UR借り上げ復興住宅訴訟について

UR借り上げ復興住宅に関する訴訟について、6月から再び和解協議を行ってきましたが、今月25日、誠に残念なことでありますが、裁判長の判断により和解協議が打ち切られました。対象者の皆様には、現在お住まいのところから徒歩数分のところにあるバリアフリー対応の市営住宅などを提示させていただき、転居時期についても体調に十分配慮することなどを説明させていただき、重ねて全員でなくても個別にでも和解できないか提案してきましたが、誠に残念ながらご理解をいただけませんでした。

和解協議は打ち切りとなりましたが、今後、対象者の皆様のご希望があれば、話し合いの場を設けたいと考えています。

常々申し上げていることですが、私は今も、市長選挙の前と変わらず、対象となる方々に寄り添った対応をしたいと考えています。一方で、「継続入居のみが解決策」と主張されると、それは行政の原則に鑑みて、受け入れられないといわざるを得ません。つまり、この対象者の方々だけに継続入居を認めますと、すでに転居された方々や、今後の転居をお約束いただいている方々との公平性が保てず、行政としては、とりえない選択肢と判断したところです。本件は、選挙前から、行政と住民の間で、例えるならば、糸がもつれてしまったような状態にあったと考えています。それは、単に制度上の問題だけでなく、感情の問題、気持ちの問題も大いに関係していると考えておりました。

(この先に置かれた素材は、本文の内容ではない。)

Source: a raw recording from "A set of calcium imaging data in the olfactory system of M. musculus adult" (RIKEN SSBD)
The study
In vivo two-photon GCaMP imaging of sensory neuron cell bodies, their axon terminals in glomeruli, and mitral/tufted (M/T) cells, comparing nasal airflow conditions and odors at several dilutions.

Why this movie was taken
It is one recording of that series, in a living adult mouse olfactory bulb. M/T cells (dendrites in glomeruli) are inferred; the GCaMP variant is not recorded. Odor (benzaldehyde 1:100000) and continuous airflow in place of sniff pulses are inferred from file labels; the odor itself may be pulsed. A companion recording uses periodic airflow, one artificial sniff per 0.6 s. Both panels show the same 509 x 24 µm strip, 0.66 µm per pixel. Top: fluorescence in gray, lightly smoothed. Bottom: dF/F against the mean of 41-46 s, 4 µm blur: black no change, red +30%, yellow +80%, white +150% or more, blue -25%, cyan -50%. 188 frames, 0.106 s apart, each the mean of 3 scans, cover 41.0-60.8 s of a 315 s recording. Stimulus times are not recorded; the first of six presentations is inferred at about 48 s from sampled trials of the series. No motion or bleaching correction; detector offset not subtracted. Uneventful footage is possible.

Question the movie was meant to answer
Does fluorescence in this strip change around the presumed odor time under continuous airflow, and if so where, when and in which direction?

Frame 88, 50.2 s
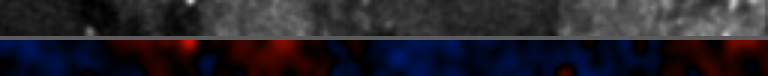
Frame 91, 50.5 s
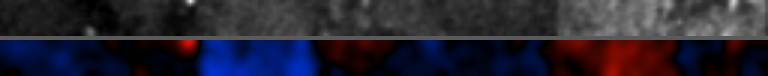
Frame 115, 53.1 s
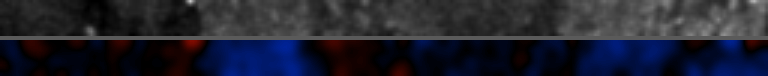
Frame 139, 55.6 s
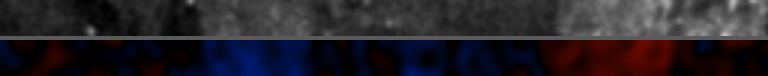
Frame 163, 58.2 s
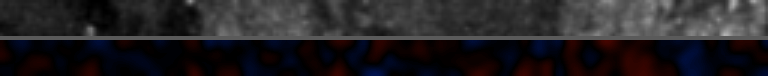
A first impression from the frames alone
Seconds-long undershoot that does not simply scale with excitation. Frames show the strongest glomerulus falling past baseline within sharp borders to about -15%, holding there to about 52.0 s and recovering unevenly over several seconds. The third glomerulus, which reached about +80%, shows no comparable sustained undershoot and even rises at 50.5 s. The dim-end glomerulus, which reached only about +30%, sits about 5% low until 51.0 s. Established knowledge: calcium below baseline requires resting activity or resting calcium entry, and GABA-B receptors can suppress receptor-axon release. Inference: suppression may be specific to the glomerulus or to its receptor type rather than set by response size, so tonic drive, adaptation or inhibition may differ between glomeruli.

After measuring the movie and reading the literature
After odor, one glomerulus temporarily stops following sniffs
After a brief odor response, one unit of the mouse olfactory bulb fell below its resting calcium level for several seconds in both recordings, and in the one with artificial sniffs its sniff-by-sniff signal dropped to about a third before returning, but whether this is peculiar to that unit or just follows from its bigger response is not settled.

Mitral/tufted dendrites in a bulb glomerulus can be driven by airflow as well as odor. The question was whether the dip after odor is real, and whether its depth is peculiar to a glomerulus.

What speaks against the stated interpretation comes first. In this movie undershoot per unit excitation does not separate the strongest glomerulus (G1, 0.087±0.008) from the third (G3, 0.055±0.027). In the companion, G3 keeps 0.70 of its sniff amplitude over 2.4 s; scaling from G1 (0.45) predicts about 0.72. That match supports response size, though G3 drifts as low as 0.70 without odor. More presentations, axon imaging and drug tests were not available.

The dip itself is real in 2 of 2 movies. G1 crosses baseline at about 50.3 s, stays near -29% until 52 s and recovers with a time constant of 1.9 s. An independent decode of the dF/F panel gives -15%, as the reader saw, diluted by offset. The change fills G1 evenly and flanking structures are unchanged. A few percent is slow drift, present before odor. The dim-end glomerulus was misread as weak: in gray it rises 129%, like G3, and dips about 20%, recovering faster.

Two results favour glomerular differences. The dim end undershoots more per excitation than G1 (0.134±0.013), and in the companion G3's mean hardly dips (0.028±0.064 of excitation v 0.342±0.011). Each rests on one presentation, and a threshold would explain the second.

The companion adds what still frames could not show. G1's sniff-locked amplitude drops to about 0.3 of normal and returns within about 4 s, under three intensity scalings, while the dim end stays at 0.95-1.05 and the quiet zones at 0.91-1.05. Three-scan averaging and blur would not do this in one region only. So G1 probably loses airflow-driven activity for seconds (inference); a calcium or indicator after-effect is less likely but untested.

The cause is untested. Receptor-neuron adaptation would confine the loss to one glomerulus, and reduced glutamate often accompanies sub-baseline M/T calcium. But G3 weakens more between its two odor peaks than G1 and undershoots less, so adaptation alone is untidy. Intraglomerular inhibition remains.

The nearest paper opened, PMC13066794, already reports post-odor suppression of excited M/T glomeruli. What may be left is the transient loss of sniff amplitude after a brief dilute odor, in one glomerulus of one recording. The probable source paper could not be opened and may plot it. The remaining five presentations would decide whether size or identity sets the depth.

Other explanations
1. Undershoot follows response size (linear, threshold or supralinear): probability 0.55. For: main movie does not reject linear scaling; G3's sniff-gain loss matches linear scaling; G3 had half G1's excitation. Against: in the companion, mean undershoot over 1.2 s is 0.028±0.064 of excitation in G3 v 0.342±0.011 in G1, from one presentation, with nulls from overlapping windows; main-movie dim end undershoots more per excitation than G1.
2. Suppression depends on glomerulus identity or receptor type: 0.2. For: the companion mean and the dim-end ratio. Against: the sniff-gain test and the main-movie G1 v G3 test. Each type is represented by one glomerulus.
3. G3 has less sniff-driven drive to lose (0.21 v 0.34 of F0 in G1): likely contributes. It does not explain the dim end, which has 0.42 and no gain loss, but whose odor response was small in that movie.
4. Indicator or calcium-pump after-effect with unchanged firing: 0.1. A lower calcium floor in a cooperative indicator can shrink sniff transients and would also make mean and amplitude recover together; the size and seconds-long duration weaken it but it was not tested.
5. Motion, focus, hemodynamics: below 0.05 for G1. Flanks, texture, sharp borders and mean x-shift of at most 0.4 px argue against. No hemodynamic control exists; unresponsive zones fall 4-8% in the main movie.

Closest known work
NEAREST: PMC13066794 (opened): in mouse Thy1-GCaMP6f M/T glomeruli, odor-excited glomeruli are suppressed after odor offset. Same: the phenomenon. Differs: awake, 5 s odors, population vectors; passages read give no sniff-locked gain and no depth v excitation per glomerulus, and leave concentration scaling untested. Left as possibly new: the seconds-long loss of sniff-locked amplitude in one glomerulus after a brief dilute odor.
PMC8059884 (opened): sub-baseline M/T calcium often accompanies reduced glutamate; adaptation and inhibition are offered as causes. Differs: suppression scored mainly during odor.
PMC4585128 (opened): 30 s odor habituates later M/T glomerular odor responses for minutes, attributed to the periphery, regression slope 1.1 across glomeruli. Differs: long odor, minutes, no sniff-driven resting signal.
PMC13116878 (opened): glomerulus-specific basal and airflow-driven activity. Differs: no brief post-odor undershoot in passages read.
PMC7378796 (opened): sniff-locked activity without odor. Differs: no post-odor loss in passages read.
PMC3610170 (opened): sniff-by-sniff habituation during odor. Differs: no undershoot in passages read.

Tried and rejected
Rejected: motion, focus or global dimming as the main cause of G1's undershoot; black clipping (0 of G1 pixels clipped); choice of display scaling for the sniff-gain loss (three scalings agree); the reader's 'weak dim end with a 5% dip' as a biological contrast. Dropped: raw percentage comparison between glomeruli, and back-calculating the detector offset (inconsistent between regions). Retracted after rechecking: any suggestion that G3's sniff gain speaks for size-independence.
AVERAGING AND EXCERPTING: each frame averages three scans and both panels are smoothed. This lowers sniff amplitude by a constant factor and cannot make it vanish and return in G1 only. The 4 µm blur mixes borders, so I measured interiors. Excerpting matters: one of six presentations and a 5 s baseline cannot give trial variance, and a 24 µm strip samples a slice of each glomerulus in one plane.

よって、私としては、行政としてできうる範囲の中で、もつれた糸をどう解きほぐすか、そこに思いを馳せながら、直接対象となる方々と向き合い、解決策を模索してきました。その中で、今、この時点で市長のバトンを引き継いだ身として、取れる選択肢が限られているということも、とても重要な現実でもあります。さまざまなご意見やご批判等あることと存じます。そうしたことも含め、今後、市長として対応してまいりたいと存じます。